The Internet Protocol

The Network layer portion of TCP/IP is called Internet Protocol. IP is what actually moves the data from point A to point B, a process that is called routing.

IP is referred to as connectionless; that is, it does not swap control information (or handshaking information) before establishing an end-to-end connection and starting a transmission. The Internet Protocol must rely on TCP to determine that the data arrived successfully at its destination and to retransmit the data if it did not. IP’s only job is to route the data to its destination. In this effort, IP inserts its own header in the datagram once it is received from TCP. The main contents of the IP header are the source and destination addresses, the protocol number, and a checksum.

Without the header provided by IP, intermediate routers between the source and destination—commonly called gateways —would not be able to determine where to route the datagram. Figure 3.3 shows the layout of the datagram with the TCP and IP headers in place.

Figure 3.3: A datagram with TCP and IP headers

The fields in the IP header include the following:

Version  Defines the IP version number. Version 4 is the current standard, and values of 5 or 6 indicate that special protocols are being used. IP version 6 is currently supported by the newest equipment and is quickly becoming the new standard.

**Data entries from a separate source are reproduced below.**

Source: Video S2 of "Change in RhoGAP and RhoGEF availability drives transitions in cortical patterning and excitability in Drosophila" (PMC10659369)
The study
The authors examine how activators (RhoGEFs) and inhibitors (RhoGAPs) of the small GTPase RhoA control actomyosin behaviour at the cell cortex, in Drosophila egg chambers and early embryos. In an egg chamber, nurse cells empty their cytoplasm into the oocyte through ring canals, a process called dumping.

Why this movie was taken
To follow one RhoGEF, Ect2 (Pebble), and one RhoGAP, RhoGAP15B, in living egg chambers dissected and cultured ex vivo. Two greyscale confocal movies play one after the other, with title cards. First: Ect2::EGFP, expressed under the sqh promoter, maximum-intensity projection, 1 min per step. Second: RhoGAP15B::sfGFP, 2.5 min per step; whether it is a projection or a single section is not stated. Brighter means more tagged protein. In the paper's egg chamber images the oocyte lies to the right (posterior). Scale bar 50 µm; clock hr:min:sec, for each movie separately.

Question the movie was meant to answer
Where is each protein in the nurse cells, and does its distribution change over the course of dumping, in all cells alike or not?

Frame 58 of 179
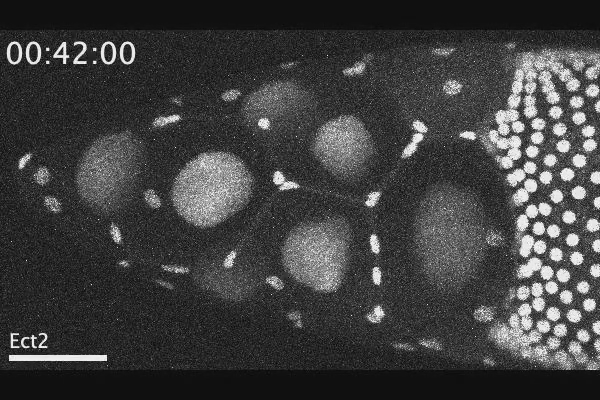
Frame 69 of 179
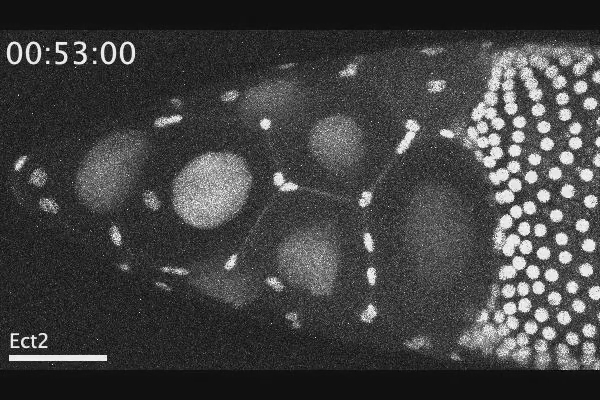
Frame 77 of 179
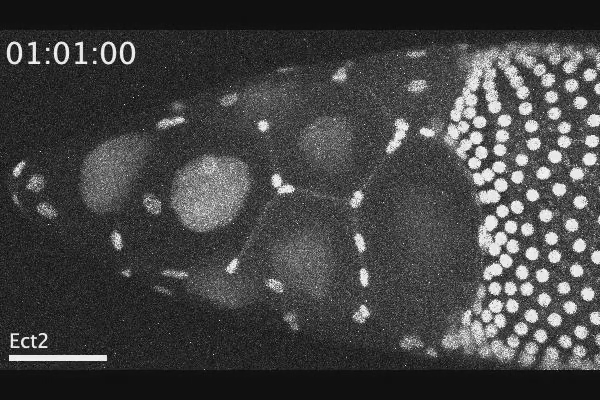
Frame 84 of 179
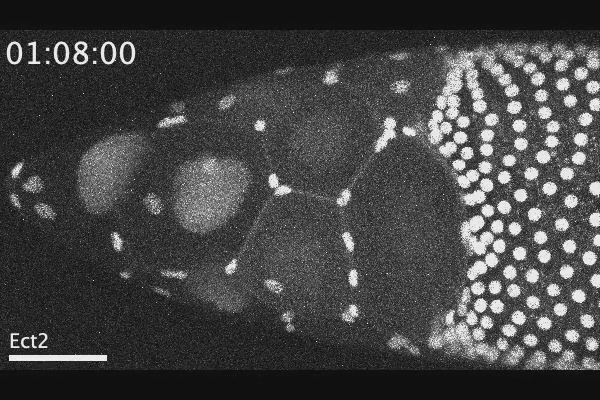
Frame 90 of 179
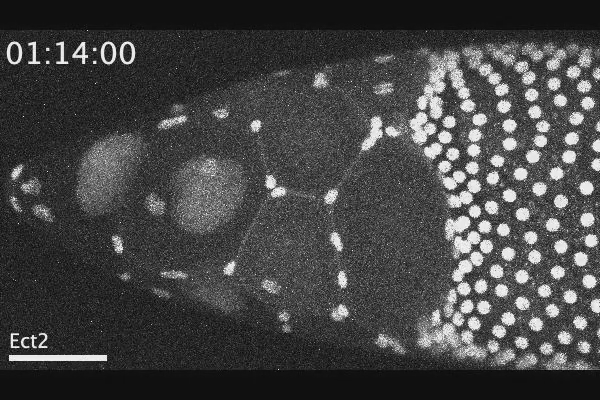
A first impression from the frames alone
Nuclear Ect2 is released cell by cell, sweeping roughly from the oocyte end to the anterior tip. Seen: the dorsal posterior nucleus loses its outline by about 0:42, the large posterior one by about 1:01, the central pair by 1:08–1:14, the next anterior one by 1:25–1:35 and the foremost one by 1:46–1:59. Cytoplasm brightens as each nucleus fades. At 1:30 the foremost nucleus is still full while its neighbours are hazy. Inference: a cue spreads through the cyst, or each cell crosses a local threshold, and this sets when a RhoA activator can reach the cytoplasm and cortex. The order might follow ring canal distance from the oocyte, physical distance, or cell size. One chamber cannot separate these.

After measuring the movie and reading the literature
Nurse-cell nuclei leak Ect2 in posterior-to-anterior order
In one filmed fly egg chamber, seven nurse-cell nuclei lost a cell-contraction activator one after another, roughly from the egg side to the far tip, which the authors already report and plot.

While nurse cells empty into the oocyte, a RhoA activator stored in their nuclei appears in the cytoplasm, at different times in different cells. What this movie cannot test is why: it has no lineage marker, no depth stack, no nuclear-envelope marker and no perturbation.

The sweep itself is there, in one chamber. Of eight visible nuclei, seven could be timed. Half of the nuclear Ect2 is gone at 49 min in the large posterior nucleus, 57.5 and 59 min in the central pair, 64 and 71 min in two anterior caps, 73 min in the next anterior nucleus and 106 min at the tip. Twenty of 21 pairs of nuclei follow position, 19 of 21 at an earlier threshold. The steps are short except for the tip. The dorsal posterior nucleus, said to be first, is too faint and overlain to time. The cytoplasm brightens in the three cells where it could be measured cleanly, out of five tried, which argues against those nuclei merely leaving the projection; for the caps and the tip this is not excluded. Bleaching is unlikely, since the tip nucleus stays bright to about 95 min while the others fade.

A measurement against a simple sweep comes from the RhoGAP15B segment. All four measured cells lose nuclear signal, but only two of six pairs follow position: the oocyte-side dorsal cell is last, at 40 min, while its neighbour is first, at 12.5 min. It is one chamber of unknown depth, so focus may explain it. The other three movies opened carry only myosin.

The source paper reports the finding. Figure 3 is titled with it; 3A appears to show this chamber; 3D plots exit time against ring-canal distance in 11 chambers using PCNA; 3E ties exit to wave order; S2A shows Ect2 and PCNA leaving in the same order; Figure 6 draws the model; the video caption states it. The reader's proposed lineage test has thus been done by proxy.

The reader's inference, a spreading cue or a local threshold, remains open. The authors attribute release to loss of nuclear envelope integrity in dying nurse cells, in line with a review of early permeabilisation under follicle-cell control. PCNA leaving in the same order favours general leakage over regulated export; this is inference. My reading is leakage, ordered on average by cyst layer, with size and distance confounded. The result is real and already reported; what is left is timing detail and one unexplained exception.

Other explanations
(1) Nuclei leaving the projected volume: about 0.05 for the large nuclei; not excluded for the dorsal posterior nucleus, the two anterior caps and the tip, which lack a clean cytoplasm trace. Against it elsewhere: cytoplasm rises in 3 of 3 clean cells and single slices in Fig. 3A' of what looks like the same chamber show it. A depth stack would be the test; none is available. (2) Bleaching or display scaling: about 0.01. (3) Regulated Ect2 export as at mitotic entry: about 0.1-0.15; PCNA leaving in the same order favours general leakage, but the 10-15 min lag leaves room for export or size-dependent leak; untested. (4) A spreading cue, from the cyst or from stretch follicle cells, versus each cell crossing its own threshold: not separated here or in the paper, about even. (5) Plain physical distance sets the order: about 0.15; fits the Ect2 chamber (20 of 21 pairs), fails in the RhoGAP15B chamber (2 of 6), whose focus and section depth are unknown.

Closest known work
Nearest: PMC10659369 (source, opened): same finding from the same movie, with lineage-layer statistics by PCNA proxy. Left as new: only minute-by-minute half-times for 7 nuclei, and a position exception in one RhoGAP15B chamber. It cites its ref. 13 for PCNA exit in dumping order; that paper was not found in searches and not opened. PMC8228772 (review, opened): nuclear permeabilisation begins at stages 10-11, is delayed by drpr/Ced-12 knockdown in stretch follicle cells; nuclei collapse asynchronously; no Ect2 and no posterior-to-anterior order in the passages read. PMC6613820 (opened): asynchronous acidification and clearance, stages 13-14, a later event. PMC12716865 (opened): follicle cells control final steps including nuclear membrane breakdown. PMC4359025 (opened, abstract passage only): Ect2/Pbl release at mitotic entry drives Rho and myosin; different cells. PMC12404997 and PMC10802709 (search abstract only): Ect2 in the cytoplasm under confinement; the latter reports escape on nuclear envelope rupture. PMC7206136 not available.

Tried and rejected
Fixed ROI for the dorsal posterior nucleus: taken over by follicle nuclei; replaced by a contrast measure that gives no half-time. Cytoplasm of the central ventral and tip cells: contaminated on two attempts, dropped. RhoGAP15B discs without a cytoplasm reference and single placements, replaced by jittered placements, which moved the second dorsal cell from about 8 to 12.5 min. Saturated follicle nuclei as bleaching control: not valid. Myosin movies by eye for nuclear exclusion: no usable nuclear outline. Searches for the earlier PCNA work: nothing open.

IHL (Internet Header Length)  Defines the length of the header information. The header length can vary; the default header is five 32-bit words, and the sixth word is optional.

TOS (Type of Service)  Indicates the kind or priority of the required service.

Total Length  Specifies the total length of the datagram, which can be a minimum of 576 bytes and a maximum of 65,536 bytes.

Identification  Provides information that the receiving system can use to reassemble fragmented datagrams.

Flags  The first flag bit specifies that the datagram should not be fragmented and must therefore travel over subnetworks that can handle the size without fragmenting it; the second flag bit indicates that the datagram is the last of a fragmented packet.

Fragmentation Offset  Indicates the original position of the data and is used during reassembly.

Time to Live  Originally, the time in seconds that the datagram could be in transit; if this time was exceeded, the datagram was considered lost.

Now interpreted as a hop count and usually set to the default value of 32 (for 32 hops), this number is decremented by each router through which the packet passes.

Protocol  Identifies the protocol type, allowing the use of non-TCP/IP protocols. A value of 6 indicates TCP, and a value of 17 indicates User Datagram Protocol (UDP).

Header Checksum  An error-checking value that is recalculated at each stopover point; necessary because certain fields change.

TCP Header  The header added by the TCP part of the protocol suite.

The data in the packet immediately follows this header information.

Gateways and Routing

As you already know, routing is the process of getting your data from point A to point B. Routing datagrams is similar to driving a car. Before you drive off to your destination, you determine which roads you will take to get there. And sometimes along the way, you may change your mind and alter your route.

The IP portion of the TCP/IP protocol inserts its header in the datagram, but before the datagram can begin its journey, IP determines whether it knows the destination. If it does know it, IP sends the datagram on its way. If it doesn’t know and can’t find out, IP sends the datagram to the host’s default gateway.

Each host on a TCP/IP network has a default gateway, an off-ramp for datagrams not destined for the local network. They’re going somewhere else, and the gateway’s job is to forward them to that destination if it knows where it is. Each gateway has a defined set of routing tables that tell the gateway the route to specific destinations.

Because gateways don’t know the location of every IP address, they have their own gateways that act just like any TCP/IP host. In the event that the first gateway doesn’t know the way to the destination, it forwards the datagram to its own gateway. This forwarding, or routing, continues until the datagram reaches its destination. The entire path to the destination is known as the route.

Datagrams intended for the same destination may actually take different routes to get there. Many variables determine the route. For example, overloaded gateways may not respond in a timely manner or may simply refuse to route traffic, and so they time out. That time-out causes the sending gateway to seek an alternate route for the datagram.

Routes can be predefined and made static, and alternate routes can be predefined, providing a maximum probability that your datagrams travel via the shortest and fastest route.